Appeasing the wheezing: determinants and outcomes of respiratory disease in childhood

Asthma and cystic fibrosis are diseases which affect the lungs of children and adults. Previous research has shown that genetic and environmental factors during pregnancy and early childhood can contribute to the way children and young adults are affected by these lung diseases.

In her thesis, Emma Caffrey Osvald, PhD student at the Department of Medical Epidemiology and Biostatistics, looked for new factors that may influence the development and outcomes of asthma and cystic fibrosis. In the four included studies, Emma used data from a clinical cohort and national health and demographic registers and a quality register on individuals born in Sweden to shed light on potential factors which impact the course of asthma and cystic fibrosis. Her findings should be useful when creating clinical guidelines and policies for the prevention and management of respiratory disease in children and young adults.

What are the most important results in your thesis?

“In my first study, we show that mothers with asthma have an increased likelihood of having a child with asthma and that higher lung function in pregnancy is associated with a decreased likelihood of having a child with asthma. However, asthma or lung function in the mother does not impact childhood growth. In the second study, we see that parental social standing (socioeconomic status, measured as parents’ education and income) is associated with the onset of asthma in childhood. By comparing the social standing and onset of asthma among first cousins we see that parental education may be directly linked to the onset of asthma. In the third study, we also show that there is a connection between having asthma in childhood or young adulthood and death between 1 to 25 years of age. The likelihood of death between 1 to 25 years of age is higher if the person also has a life-limiting disease but not altered by the parents social standing at the child’s birth. In the final study, we see some association between low parental social standing and severe disease and lung function decline among persons with cystic fibrosis, however low parental social standing does not impact growth. So we found that there are factors in the parents (including during the pregnancy and social standing) which impacts the onset of asthma.

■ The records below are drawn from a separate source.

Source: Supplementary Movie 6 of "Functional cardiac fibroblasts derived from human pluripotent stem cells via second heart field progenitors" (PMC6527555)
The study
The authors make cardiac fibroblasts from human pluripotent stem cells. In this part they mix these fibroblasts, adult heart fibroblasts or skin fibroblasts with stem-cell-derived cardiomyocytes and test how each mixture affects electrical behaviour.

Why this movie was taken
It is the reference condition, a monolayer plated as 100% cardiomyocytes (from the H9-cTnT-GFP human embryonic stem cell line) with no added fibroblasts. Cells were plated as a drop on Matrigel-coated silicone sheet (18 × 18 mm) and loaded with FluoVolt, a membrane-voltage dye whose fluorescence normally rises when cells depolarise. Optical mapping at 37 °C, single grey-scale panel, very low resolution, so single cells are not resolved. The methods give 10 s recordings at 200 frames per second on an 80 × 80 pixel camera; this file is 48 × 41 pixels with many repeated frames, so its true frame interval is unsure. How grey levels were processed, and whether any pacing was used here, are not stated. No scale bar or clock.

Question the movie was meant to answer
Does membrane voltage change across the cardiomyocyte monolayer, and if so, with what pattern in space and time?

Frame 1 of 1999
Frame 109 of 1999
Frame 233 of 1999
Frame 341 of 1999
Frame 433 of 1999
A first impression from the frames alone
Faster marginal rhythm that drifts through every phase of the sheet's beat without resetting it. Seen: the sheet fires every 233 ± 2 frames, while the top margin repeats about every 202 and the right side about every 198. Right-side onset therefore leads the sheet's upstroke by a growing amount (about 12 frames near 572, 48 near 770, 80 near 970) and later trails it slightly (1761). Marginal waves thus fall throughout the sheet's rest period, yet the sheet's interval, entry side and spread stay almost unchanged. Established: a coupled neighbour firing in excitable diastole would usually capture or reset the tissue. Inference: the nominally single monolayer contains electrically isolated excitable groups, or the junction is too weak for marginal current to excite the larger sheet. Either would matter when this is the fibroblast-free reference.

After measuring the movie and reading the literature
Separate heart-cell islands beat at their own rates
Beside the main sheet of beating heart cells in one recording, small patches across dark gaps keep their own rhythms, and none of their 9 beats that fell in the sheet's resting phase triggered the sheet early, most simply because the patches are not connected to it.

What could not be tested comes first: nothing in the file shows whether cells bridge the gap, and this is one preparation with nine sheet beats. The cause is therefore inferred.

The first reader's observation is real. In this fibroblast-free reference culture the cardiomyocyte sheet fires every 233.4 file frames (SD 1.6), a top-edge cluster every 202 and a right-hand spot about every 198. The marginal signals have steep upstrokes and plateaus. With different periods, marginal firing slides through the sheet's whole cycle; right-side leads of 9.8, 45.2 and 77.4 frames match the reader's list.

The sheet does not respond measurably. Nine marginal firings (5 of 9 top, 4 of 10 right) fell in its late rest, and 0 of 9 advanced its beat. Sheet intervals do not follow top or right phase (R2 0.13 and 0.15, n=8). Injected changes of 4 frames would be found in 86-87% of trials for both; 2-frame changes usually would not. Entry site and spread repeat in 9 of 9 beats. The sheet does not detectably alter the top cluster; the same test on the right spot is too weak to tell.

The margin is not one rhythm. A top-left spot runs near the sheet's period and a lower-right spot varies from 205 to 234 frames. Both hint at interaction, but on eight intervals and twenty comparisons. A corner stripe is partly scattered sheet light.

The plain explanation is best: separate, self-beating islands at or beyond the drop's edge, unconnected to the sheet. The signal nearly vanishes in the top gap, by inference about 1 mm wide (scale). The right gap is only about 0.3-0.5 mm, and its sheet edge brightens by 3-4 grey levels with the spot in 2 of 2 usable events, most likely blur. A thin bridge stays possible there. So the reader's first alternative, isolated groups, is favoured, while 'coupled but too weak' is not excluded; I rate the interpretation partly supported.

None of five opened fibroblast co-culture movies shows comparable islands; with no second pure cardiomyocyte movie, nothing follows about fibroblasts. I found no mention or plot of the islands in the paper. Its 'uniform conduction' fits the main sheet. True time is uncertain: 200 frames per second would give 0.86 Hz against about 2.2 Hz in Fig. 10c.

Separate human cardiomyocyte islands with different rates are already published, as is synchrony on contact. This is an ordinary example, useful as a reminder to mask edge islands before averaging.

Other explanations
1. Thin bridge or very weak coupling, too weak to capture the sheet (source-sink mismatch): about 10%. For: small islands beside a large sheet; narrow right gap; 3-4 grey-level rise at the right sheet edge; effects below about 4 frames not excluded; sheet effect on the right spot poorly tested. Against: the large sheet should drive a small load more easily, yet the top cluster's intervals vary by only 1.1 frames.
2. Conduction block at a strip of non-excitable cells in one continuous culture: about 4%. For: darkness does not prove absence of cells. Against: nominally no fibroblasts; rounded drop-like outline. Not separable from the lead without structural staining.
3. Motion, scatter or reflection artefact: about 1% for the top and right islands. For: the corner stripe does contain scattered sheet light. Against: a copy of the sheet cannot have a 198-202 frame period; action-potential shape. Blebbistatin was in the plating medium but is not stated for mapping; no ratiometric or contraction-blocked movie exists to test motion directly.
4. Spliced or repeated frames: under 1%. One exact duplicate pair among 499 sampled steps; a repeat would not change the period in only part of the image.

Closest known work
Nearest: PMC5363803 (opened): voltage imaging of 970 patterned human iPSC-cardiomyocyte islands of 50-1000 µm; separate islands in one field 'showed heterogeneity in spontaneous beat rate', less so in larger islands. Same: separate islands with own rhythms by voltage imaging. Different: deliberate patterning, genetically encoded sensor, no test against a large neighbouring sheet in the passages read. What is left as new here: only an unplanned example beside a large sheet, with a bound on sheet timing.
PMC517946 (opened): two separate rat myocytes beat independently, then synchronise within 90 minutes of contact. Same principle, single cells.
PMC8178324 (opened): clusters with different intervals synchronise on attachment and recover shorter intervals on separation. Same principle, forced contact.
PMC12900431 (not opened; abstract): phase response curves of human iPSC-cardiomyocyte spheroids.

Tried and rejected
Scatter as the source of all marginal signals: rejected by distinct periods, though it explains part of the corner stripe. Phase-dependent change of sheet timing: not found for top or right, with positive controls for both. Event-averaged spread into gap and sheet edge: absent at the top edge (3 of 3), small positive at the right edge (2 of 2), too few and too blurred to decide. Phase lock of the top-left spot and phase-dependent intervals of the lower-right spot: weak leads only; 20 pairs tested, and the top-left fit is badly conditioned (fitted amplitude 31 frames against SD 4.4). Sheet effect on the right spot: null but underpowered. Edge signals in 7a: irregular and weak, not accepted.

Asthma increases the risk of mortality between 1 to 25 years and low parental social standing is shown to be associated with severe disease and lung function decline in persons with cystic fibrosis.”

Why did you become interested in this topic?

“I have wanted to learn more about epidemiology ever since my ex-job project as a medical student and these PhD projects have allowed me, as a paediatric pulmonologist, to explore the factors which influence onset and outcomes for children and young adults with respiratory disease. Asthma and CF are two chronic diseases which we meet as part of our routine clinical practice and for me it has been really interesting to avail of both clinical data and national register data and a variety of statistical methods to further our understanding of these diseases.“

What do you think should be done in future research?

“Areas which will interest me in my future research continues to be the determinants and outcomes of respiratory disease in childhood. For me, the future of register-based research lies in the combining of clinical data with register data. There is more to explore in regards to risk factors for acute respiratory disease such as severe pneumonia and empyema, but also the outcomes for persons with asthma and CF, such as presence of comorbidity or educational attainment.”